Let’s focus on T5.DV3:
=LET(FilterBlanksandErrors,
UNIQUE(
FILTER(DataTable[2],
NOT(ISBLANK(DataTable[2]))*NOT(ISERROR(DataTable[2]))
)),
FILTER(FilterBlanksandErrors,FilterBlanksandErrors>5))
The formula opens with LET, and inside it the name1
argument contains the name of the value: ‘BlanksAndErrorsRemoved’.
Next, the calculation is defined in name_value1
. This consists of the UNIQUE function encompassing a FILTER statement that removes blanks and errors from the range.
UNIQUE(
FILTER(DataTable[2],
NOT(ISBLANK(DataTable[2]))*NOT(ISERROR(DataTable[2]))
))
The argument calculation_or_name2
houses the second FILTER condition, but inside—the defined name is referenced instead.

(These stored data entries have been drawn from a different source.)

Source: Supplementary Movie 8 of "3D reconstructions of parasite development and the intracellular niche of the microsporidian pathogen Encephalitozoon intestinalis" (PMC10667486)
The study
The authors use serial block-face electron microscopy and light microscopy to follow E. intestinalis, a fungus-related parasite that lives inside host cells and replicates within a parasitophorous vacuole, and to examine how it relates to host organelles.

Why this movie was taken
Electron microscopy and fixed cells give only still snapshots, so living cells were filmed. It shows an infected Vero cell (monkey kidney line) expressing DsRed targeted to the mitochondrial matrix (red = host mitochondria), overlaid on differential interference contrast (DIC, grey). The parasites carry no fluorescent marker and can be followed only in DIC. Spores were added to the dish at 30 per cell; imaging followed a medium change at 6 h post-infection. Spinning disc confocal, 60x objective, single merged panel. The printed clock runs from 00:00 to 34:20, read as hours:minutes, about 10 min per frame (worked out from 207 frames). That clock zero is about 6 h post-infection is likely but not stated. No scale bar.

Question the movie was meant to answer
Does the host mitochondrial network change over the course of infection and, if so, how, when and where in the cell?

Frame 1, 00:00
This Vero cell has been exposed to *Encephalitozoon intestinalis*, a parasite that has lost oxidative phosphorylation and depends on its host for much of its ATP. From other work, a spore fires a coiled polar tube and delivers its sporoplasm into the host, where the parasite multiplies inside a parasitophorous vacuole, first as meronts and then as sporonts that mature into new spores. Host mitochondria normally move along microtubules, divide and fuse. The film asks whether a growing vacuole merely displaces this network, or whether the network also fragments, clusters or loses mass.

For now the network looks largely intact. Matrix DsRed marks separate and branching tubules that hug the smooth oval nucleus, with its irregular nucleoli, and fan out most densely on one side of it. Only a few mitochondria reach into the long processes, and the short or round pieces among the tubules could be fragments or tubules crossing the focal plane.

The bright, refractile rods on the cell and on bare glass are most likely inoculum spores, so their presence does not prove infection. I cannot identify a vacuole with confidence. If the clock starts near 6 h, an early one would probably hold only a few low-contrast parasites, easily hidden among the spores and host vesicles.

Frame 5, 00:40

FILTER(BlanksAndErrorsRemoved,BlanksAndErrorsRemoved>5)
{7;9;8}
Before the advent of the LET function, you had to repeat part of the formula to achieve this. No longer!
Final Words
When I started this article, the original plan was to show you only the modern techniques to extract unique values from a range. Then I had an epiphany.

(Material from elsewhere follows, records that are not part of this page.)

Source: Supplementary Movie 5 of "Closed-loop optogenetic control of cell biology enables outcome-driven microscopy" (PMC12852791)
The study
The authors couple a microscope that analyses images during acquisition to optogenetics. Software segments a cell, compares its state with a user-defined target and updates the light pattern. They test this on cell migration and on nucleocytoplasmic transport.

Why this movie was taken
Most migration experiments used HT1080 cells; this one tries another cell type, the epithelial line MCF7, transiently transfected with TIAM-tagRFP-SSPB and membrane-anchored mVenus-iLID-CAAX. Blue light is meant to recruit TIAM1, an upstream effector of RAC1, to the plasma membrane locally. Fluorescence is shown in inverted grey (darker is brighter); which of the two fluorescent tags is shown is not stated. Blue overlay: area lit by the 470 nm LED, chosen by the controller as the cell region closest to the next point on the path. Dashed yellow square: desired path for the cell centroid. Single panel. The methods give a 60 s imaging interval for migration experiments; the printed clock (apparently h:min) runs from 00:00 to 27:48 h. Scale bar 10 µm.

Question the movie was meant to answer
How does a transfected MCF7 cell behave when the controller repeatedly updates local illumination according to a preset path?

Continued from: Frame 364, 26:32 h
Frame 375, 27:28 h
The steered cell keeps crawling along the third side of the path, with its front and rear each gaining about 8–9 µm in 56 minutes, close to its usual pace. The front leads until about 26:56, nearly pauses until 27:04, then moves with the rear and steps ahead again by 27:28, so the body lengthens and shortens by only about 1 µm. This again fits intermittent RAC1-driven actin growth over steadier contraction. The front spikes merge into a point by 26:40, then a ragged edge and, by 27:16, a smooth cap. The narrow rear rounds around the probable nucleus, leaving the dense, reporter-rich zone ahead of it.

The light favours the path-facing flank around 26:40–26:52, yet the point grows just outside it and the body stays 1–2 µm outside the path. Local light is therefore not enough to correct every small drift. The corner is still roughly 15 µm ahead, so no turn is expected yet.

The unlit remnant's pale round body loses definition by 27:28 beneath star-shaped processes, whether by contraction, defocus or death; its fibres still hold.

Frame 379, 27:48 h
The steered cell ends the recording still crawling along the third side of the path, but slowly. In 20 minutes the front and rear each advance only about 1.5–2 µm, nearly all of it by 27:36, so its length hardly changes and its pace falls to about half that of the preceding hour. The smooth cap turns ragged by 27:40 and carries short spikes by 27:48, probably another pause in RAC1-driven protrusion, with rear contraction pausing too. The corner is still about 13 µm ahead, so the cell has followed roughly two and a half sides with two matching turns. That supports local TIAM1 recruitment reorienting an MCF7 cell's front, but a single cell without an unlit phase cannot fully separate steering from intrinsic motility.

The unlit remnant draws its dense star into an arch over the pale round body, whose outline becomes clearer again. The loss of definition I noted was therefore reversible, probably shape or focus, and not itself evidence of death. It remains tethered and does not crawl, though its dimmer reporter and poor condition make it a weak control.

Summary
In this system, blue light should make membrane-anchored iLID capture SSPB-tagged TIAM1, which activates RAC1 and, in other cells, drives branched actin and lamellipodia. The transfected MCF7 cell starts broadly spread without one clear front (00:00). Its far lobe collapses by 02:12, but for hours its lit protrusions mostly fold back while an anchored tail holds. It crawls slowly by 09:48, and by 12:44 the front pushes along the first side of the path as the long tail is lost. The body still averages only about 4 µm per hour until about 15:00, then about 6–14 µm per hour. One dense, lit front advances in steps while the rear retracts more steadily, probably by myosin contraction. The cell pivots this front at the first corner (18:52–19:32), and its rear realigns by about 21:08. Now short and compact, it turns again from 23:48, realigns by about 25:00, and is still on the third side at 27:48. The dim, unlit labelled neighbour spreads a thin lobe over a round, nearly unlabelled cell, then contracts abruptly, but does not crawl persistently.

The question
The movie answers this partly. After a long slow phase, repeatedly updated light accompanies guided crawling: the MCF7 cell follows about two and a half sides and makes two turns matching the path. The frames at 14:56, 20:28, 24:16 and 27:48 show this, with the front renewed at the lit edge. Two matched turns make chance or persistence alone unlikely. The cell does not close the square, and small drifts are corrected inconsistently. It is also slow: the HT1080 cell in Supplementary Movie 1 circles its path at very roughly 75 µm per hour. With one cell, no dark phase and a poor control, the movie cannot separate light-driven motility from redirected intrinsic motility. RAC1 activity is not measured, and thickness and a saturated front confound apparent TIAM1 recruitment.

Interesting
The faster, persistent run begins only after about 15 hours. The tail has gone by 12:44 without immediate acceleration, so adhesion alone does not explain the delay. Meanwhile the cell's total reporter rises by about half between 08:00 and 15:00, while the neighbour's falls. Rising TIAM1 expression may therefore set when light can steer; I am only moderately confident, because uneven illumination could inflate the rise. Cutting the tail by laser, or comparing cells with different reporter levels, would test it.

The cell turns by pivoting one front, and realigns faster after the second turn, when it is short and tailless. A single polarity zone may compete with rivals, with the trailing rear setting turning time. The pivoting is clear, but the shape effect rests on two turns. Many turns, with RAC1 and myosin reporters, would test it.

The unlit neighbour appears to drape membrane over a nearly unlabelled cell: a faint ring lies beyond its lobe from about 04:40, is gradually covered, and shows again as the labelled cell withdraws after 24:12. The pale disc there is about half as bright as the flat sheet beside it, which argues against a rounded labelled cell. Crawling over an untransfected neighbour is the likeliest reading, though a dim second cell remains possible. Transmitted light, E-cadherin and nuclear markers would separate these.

I was driven by a desire to convince those struggling with their antiquated versions of Excel to upgrade to Microsoft 365. By demonstrating the traditional methods as well, it knew it would enable you to gain a sense of perspective—to show you how far Excel has come in a short period.

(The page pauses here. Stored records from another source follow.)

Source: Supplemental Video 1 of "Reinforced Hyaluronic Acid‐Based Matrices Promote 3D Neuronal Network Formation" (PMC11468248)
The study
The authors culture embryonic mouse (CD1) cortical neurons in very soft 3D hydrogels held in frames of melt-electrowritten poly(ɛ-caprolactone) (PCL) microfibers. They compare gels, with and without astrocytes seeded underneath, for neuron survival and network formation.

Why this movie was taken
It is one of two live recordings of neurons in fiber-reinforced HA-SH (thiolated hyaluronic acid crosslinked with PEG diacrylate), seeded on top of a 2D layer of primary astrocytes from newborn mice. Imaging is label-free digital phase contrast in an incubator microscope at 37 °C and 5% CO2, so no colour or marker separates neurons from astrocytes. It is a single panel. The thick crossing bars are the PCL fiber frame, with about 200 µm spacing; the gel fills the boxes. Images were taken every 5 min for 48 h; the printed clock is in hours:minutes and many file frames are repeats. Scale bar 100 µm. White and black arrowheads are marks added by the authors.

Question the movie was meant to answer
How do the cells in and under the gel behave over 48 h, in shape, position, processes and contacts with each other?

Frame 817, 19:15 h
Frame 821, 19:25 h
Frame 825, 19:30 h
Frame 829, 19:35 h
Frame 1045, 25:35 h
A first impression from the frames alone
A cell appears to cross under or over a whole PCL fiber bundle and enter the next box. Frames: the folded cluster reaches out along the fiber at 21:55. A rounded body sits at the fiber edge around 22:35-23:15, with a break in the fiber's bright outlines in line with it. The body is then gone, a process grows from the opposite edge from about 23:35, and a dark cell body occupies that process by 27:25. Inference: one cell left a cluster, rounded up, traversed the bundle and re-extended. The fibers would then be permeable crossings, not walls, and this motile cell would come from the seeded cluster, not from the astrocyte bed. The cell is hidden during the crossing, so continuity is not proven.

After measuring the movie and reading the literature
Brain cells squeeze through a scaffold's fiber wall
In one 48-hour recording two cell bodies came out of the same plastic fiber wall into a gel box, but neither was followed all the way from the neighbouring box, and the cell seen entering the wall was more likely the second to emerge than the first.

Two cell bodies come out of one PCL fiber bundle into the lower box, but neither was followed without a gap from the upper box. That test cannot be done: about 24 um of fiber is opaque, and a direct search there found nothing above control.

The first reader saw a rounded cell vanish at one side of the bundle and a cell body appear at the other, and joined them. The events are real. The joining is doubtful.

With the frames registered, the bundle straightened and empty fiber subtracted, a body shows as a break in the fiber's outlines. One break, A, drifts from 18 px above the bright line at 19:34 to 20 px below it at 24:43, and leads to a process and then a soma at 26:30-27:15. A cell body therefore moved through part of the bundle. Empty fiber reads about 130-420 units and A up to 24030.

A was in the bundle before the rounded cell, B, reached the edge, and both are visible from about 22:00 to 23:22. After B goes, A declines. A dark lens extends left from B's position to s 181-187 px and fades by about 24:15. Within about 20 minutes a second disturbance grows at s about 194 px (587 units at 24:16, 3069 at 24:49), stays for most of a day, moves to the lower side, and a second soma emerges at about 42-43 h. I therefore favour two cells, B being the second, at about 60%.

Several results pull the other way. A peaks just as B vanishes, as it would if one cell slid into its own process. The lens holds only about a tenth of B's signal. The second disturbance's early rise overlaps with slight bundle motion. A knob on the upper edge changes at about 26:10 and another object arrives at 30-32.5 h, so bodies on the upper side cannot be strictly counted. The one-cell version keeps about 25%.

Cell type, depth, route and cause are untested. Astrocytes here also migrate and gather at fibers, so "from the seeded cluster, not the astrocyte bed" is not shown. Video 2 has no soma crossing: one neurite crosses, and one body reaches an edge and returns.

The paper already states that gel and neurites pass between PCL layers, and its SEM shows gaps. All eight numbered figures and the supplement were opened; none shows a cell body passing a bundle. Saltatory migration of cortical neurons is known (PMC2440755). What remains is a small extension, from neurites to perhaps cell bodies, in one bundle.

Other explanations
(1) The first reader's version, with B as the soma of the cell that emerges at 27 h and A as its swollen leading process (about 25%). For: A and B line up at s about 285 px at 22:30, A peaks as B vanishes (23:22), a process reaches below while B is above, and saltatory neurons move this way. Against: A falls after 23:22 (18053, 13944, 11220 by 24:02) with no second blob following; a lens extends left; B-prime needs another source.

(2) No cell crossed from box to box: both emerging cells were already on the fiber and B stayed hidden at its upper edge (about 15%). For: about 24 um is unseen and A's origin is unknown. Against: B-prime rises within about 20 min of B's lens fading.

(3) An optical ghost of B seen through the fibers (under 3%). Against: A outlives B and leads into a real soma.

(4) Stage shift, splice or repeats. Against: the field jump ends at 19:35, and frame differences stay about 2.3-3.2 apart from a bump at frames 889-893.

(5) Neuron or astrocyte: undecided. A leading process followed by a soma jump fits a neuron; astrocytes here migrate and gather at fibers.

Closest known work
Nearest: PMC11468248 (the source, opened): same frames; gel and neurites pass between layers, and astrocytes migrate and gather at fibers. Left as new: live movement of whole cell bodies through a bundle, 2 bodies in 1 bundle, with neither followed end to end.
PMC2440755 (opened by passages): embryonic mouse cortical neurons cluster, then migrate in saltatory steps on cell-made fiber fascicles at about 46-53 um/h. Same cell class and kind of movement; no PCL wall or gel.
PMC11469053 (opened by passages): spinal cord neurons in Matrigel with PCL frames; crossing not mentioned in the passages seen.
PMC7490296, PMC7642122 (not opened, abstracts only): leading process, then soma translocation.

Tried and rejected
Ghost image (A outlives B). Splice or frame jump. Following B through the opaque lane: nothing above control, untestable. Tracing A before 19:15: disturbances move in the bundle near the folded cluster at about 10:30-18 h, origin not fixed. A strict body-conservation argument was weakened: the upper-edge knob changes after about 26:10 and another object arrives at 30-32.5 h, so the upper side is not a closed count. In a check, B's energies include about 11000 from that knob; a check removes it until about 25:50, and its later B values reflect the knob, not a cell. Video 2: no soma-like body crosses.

If you don’t have Microsoft 365, you cannot enjoy the pleasure of creating these new kinds of formulas. You are resigned to the clunky, cumbersome, and archaic approaches. It’s like running through treacle: you work your arse off, but the progress you make is never representative of your effort.
Even if you construct a formula that mimics a modern one, I can bet my bottom dollar that—not only has it taken you considerably longer—but it’s bound to cause issues further down the line.
When I was tinkering with the traditional formulas, sometimes I would forget to double-press the fill handle on the first cell to update the others as well. I think it must be my mind that is so accustomed to a dynamic array way of thinking.
This is a classic error people make anyway. Thankfully, in modern Excel it isn’t a problem. The one formula = many cells approach mitigates the risk of making these kinds of mistakes.
If you’re not dynamic array-ready and still using formulaic approaches of the 1990s, it’s time to change…or get left behind.